Morag is thrilled to be unaccompanied, but it’s not to last, and when troublesome stepdaughter Macy hoves into view, Mothers and Daughters assumes a heightened gravitas as Ladd demonstrates that wisdom is not necessarily the preserve of older folk.
The only fully sane and balanced twosome in the group is waiting in Lombadina. Single mother Amira and her daughter Tess decamped to the north several months earlier for a teacher exchange programme. The women became friends as young mothers, but the passage of time and the evolution of character present obstacles. How much of a decade-long friendship is based on real connection and commonalities and how much on nostalgia? With elegance and clarity Ladd depicts the fondness, the memory of love, that linger in place of true closeness as teenage girls come to terms with the dissolution of a tight bond forged in childhood.

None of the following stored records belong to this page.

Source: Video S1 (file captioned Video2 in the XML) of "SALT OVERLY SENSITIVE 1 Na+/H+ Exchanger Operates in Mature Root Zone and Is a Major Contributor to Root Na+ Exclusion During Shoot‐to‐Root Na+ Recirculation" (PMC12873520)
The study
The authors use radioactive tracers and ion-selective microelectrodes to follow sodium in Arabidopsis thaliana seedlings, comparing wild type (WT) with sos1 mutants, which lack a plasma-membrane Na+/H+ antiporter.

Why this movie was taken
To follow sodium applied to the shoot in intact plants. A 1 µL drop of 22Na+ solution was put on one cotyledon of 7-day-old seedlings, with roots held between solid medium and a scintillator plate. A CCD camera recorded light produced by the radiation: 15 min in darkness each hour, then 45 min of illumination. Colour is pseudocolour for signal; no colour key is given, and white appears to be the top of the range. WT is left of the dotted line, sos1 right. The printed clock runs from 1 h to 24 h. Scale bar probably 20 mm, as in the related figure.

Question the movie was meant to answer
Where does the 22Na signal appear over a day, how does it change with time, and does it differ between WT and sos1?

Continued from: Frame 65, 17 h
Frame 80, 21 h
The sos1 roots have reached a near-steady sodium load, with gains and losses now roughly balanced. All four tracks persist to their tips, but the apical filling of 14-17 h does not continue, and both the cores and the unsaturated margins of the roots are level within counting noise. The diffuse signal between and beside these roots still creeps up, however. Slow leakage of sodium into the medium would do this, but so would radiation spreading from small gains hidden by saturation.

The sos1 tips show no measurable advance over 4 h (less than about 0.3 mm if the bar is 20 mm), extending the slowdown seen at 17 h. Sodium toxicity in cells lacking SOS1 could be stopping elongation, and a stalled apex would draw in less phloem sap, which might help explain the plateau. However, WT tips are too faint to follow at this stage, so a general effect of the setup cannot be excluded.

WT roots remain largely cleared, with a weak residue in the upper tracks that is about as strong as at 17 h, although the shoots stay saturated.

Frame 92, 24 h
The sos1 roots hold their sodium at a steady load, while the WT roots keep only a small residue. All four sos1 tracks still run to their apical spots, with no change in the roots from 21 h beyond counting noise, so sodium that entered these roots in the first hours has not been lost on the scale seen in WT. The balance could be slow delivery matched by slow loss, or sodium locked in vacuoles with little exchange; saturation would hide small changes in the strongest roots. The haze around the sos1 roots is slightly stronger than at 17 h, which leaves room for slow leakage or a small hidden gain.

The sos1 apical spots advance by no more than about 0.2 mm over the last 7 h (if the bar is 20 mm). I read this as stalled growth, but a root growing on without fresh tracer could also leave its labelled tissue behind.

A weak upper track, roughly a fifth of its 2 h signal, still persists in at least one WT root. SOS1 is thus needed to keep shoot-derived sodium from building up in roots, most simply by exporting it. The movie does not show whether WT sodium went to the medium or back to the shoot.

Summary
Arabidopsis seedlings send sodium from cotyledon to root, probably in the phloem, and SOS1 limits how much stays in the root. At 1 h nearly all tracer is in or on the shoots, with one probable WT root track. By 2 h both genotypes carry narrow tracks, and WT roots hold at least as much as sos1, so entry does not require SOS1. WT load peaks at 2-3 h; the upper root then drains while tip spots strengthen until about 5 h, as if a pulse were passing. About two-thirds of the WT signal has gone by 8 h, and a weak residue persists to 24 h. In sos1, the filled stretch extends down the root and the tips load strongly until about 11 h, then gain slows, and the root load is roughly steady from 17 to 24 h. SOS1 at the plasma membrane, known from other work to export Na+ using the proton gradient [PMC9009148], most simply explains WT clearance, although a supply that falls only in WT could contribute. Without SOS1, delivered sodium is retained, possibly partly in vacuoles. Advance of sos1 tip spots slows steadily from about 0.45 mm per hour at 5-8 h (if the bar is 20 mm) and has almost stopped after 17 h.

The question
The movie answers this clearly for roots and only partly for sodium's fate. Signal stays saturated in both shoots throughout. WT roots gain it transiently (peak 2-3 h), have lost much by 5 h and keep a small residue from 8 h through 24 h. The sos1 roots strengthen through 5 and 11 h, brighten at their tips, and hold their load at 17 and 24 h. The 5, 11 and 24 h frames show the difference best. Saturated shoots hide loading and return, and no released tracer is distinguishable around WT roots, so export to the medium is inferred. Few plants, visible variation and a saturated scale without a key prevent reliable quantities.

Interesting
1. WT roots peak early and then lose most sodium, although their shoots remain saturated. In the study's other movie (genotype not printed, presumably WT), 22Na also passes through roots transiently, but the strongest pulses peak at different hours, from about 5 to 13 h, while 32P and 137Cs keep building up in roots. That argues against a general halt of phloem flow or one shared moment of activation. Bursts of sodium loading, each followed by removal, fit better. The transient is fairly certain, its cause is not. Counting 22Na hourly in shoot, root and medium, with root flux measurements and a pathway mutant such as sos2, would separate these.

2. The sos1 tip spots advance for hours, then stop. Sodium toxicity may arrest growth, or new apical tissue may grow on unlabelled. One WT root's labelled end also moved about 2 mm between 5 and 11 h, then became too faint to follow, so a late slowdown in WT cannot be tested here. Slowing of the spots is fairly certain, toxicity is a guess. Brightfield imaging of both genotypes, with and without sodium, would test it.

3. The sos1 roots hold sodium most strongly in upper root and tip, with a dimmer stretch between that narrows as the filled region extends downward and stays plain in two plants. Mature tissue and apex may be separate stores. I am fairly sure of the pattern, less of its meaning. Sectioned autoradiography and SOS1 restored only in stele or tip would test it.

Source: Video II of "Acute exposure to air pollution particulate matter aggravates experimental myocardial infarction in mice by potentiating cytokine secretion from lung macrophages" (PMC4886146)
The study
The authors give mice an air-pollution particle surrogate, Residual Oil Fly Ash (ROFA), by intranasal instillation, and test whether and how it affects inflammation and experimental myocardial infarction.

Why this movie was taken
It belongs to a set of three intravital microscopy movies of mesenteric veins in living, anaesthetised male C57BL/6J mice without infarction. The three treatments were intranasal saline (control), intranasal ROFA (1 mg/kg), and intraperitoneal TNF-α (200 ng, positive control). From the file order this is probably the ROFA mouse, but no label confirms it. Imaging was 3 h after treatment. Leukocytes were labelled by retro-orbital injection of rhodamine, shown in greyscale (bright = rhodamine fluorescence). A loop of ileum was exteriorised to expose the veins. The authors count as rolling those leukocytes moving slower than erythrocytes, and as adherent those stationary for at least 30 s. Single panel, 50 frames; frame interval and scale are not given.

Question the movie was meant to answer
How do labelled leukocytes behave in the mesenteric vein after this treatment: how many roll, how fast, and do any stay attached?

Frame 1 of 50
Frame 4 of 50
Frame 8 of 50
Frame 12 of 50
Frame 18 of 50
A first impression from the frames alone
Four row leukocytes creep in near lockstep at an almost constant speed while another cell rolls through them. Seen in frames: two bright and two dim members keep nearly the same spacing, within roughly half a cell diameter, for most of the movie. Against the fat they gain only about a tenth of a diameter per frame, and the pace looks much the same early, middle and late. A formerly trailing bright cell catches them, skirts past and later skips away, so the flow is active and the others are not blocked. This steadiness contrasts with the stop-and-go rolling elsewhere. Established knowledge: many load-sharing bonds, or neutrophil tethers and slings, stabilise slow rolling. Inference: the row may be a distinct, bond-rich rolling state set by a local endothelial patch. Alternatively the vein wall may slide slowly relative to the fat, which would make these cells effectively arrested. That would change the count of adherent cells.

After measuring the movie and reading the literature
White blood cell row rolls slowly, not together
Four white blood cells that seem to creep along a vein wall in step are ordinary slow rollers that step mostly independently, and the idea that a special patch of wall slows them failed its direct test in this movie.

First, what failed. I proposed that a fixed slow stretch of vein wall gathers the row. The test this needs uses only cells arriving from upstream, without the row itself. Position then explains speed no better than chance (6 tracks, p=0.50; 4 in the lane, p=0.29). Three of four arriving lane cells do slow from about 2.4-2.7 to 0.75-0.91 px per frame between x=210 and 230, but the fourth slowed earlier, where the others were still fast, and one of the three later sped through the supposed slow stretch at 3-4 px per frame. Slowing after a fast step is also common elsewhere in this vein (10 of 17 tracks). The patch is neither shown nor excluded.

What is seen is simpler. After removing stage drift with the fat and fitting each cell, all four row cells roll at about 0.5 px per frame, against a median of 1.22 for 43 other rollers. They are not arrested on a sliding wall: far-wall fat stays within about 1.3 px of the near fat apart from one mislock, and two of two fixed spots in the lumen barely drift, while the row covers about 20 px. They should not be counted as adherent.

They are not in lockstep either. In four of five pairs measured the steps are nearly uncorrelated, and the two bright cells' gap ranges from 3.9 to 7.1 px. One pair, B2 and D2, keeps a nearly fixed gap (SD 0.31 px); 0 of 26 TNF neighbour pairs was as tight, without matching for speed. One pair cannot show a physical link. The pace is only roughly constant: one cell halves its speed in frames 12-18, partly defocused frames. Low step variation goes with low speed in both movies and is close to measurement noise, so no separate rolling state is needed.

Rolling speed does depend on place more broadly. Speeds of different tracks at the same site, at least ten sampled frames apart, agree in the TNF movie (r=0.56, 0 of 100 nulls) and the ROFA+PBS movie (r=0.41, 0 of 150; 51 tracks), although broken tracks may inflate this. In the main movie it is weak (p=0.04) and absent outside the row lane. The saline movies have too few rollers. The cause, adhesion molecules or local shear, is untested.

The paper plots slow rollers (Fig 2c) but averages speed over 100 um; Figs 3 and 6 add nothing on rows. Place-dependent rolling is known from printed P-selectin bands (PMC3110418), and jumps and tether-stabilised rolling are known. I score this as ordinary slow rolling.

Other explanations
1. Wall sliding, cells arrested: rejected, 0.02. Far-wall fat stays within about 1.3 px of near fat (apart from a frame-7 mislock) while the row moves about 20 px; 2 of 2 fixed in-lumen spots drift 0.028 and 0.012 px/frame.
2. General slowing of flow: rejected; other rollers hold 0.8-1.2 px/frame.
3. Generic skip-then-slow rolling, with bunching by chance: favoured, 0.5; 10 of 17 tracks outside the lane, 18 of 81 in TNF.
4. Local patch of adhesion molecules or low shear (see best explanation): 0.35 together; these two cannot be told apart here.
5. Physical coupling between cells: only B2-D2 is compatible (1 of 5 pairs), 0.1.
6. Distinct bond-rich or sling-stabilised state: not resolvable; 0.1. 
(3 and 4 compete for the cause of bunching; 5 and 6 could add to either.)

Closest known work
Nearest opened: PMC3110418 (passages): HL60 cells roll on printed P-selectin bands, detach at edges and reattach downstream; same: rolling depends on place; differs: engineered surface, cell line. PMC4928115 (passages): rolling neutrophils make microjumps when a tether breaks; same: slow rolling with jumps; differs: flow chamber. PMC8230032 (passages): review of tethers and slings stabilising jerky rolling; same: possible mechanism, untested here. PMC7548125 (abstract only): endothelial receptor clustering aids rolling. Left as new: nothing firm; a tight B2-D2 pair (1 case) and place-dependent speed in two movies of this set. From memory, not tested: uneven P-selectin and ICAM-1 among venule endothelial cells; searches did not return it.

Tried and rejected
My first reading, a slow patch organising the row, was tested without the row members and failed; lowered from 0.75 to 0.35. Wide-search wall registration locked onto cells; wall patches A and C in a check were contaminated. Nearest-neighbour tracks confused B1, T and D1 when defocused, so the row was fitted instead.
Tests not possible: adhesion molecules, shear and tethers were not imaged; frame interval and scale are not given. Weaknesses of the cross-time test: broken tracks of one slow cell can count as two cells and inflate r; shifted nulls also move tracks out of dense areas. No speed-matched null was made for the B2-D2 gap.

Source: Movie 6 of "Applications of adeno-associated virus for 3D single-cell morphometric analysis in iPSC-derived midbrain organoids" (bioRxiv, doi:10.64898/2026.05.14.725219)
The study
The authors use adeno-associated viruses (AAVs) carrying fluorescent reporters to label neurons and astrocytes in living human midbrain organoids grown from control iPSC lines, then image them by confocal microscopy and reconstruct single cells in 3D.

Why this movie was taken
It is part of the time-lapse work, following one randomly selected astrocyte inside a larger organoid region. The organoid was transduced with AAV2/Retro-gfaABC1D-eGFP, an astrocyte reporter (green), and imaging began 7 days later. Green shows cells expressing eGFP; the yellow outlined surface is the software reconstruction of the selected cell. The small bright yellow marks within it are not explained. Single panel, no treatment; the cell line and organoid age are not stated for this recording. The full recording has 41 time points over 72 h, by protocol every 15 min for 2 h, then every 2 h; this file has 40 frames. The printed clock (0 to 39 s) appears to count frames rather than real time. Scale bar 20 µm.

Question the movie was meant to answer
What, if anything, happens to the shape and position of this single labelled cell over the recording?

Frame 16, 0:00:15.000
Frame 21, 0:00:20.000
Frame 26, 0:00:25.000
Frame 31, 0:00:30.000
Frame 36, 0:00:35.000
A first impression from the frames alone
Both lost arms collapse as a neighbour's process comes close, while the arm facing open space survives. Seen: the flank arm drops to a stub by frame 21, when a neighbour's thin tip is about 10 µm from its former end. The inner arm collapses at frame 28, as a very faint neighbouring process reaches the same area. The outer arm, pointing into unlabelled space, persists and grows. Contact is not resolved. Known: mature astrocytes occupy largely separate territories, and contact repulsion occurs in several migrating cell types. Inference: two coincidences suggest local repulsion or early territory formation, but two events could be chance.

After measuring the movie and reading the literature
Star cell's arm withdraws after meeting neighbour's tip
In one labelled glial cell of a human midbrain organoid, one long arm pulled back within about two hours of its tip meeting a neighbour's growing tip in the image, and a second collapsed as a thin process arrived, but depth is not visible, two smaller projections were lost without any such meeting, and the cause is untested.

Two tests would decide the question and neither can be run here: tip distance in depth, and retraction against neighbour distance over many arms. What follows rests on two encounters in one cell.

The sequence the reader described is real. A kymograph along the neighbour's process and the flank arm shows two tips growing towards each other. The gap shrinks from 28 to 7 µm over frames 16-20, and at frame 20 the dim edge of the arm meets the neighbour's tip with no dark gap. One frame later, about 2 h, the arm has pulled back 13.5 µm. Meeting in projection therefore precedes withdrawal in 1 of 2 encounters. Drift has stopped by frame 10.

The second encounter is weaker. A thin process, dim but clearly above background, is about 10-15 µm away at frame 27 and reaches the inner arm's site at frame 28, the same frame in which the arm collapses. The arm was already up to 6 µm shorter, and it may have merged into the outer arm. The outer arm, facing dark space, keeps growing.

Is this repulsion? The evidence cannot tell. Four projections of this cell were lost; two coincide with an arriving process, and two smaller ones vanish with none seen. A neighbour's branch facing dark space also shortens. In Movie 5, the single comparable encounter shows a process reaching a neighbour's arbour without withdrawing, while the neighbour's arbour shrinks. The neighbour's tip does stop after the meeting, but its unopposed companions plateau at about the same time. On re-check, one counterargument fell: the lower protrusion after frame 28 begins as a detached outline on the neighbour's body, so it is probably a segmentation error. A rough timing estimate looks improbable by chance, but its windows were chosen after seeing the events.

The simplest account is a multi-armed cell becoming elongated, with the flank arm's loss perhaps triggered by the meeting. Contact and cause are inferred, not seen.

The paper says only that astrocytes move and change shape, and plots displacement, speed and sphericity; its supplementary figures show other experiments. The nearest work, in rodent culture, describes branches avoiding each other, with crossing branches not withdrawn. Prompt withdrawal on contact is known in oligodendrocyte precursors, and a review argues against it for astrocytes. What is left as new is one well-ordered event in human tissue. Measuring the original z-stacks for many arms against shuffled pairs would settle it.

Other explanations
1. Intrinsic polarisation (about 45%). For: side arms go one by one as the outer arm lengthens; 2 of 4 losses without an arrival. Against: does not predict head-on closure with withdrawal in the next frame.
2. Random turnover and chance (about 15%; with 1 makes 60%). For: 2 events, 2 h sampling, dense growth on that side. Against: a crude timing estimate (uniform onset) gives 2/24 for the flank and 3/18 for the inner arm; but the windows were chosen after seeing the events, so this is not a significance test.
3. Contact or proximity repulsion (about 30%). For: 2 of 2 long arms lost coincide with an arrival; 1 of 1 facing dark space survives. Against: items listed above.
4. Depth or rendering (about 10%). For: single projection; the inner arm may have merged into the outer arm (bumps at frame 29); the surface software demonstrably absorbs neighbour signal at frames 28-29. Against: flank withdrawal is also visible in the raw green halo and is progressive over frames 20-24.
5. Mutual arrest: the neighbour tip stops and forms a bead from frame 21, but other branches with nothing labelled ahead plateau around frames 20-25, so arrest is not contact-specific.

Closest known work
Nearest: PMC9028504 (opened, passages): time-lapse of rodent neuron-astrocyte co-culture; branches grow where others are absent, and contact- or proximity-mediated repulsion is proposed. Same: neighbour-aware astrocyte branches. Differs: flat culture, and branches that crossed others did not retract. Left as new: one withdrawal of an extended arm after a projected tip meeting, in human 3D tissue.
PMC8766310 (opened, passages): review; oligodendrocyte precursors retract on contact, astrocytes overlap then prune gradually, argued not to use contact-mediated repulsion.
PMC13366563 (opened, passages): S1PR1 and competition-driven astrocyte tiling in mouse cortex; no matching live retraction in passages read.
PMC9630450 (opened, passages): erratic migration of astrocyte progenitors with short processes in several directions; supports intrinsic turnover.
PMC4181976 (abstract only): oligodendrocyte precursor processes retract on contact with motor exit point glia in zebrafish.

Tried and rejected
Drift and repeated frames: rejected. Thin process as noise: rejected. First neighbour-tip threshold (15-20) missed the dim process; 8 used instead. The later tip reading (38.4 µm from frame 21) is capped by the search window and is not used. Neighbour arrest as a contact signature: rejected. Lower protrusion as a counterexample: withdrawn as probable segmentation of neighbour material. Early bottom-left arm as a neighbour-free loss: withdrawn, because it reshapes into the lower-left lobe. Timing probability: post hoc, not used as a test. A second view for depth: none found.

Amira considers the quiet community a model of how things should be done and bristles at her friend’s assessment of it as “primitive”. While Amira and her daughter have already formed deep roots in their new home, it is a place nearly as alien to Caro and Fiona as to Scottish Morag. The isolated, no-frills setting exposes prejudice in the women and exacerbates their bickering; it acts as an emotional hothouse that mirrors the arid dryness of the landscape and lays bare every fear and insecurity.
Ladd is an arch observer of speech and conduct, and moments of casual racism illuminate a chasm in Australian culture and suggest that the divide between the heavily populated coasts and the remote aboriginal territories is more than geographic.
Mothers and Daughters is a fascinating, carefully structured and often profound examination of friendship and the titular relationships that sit at the centre of many women’s lives.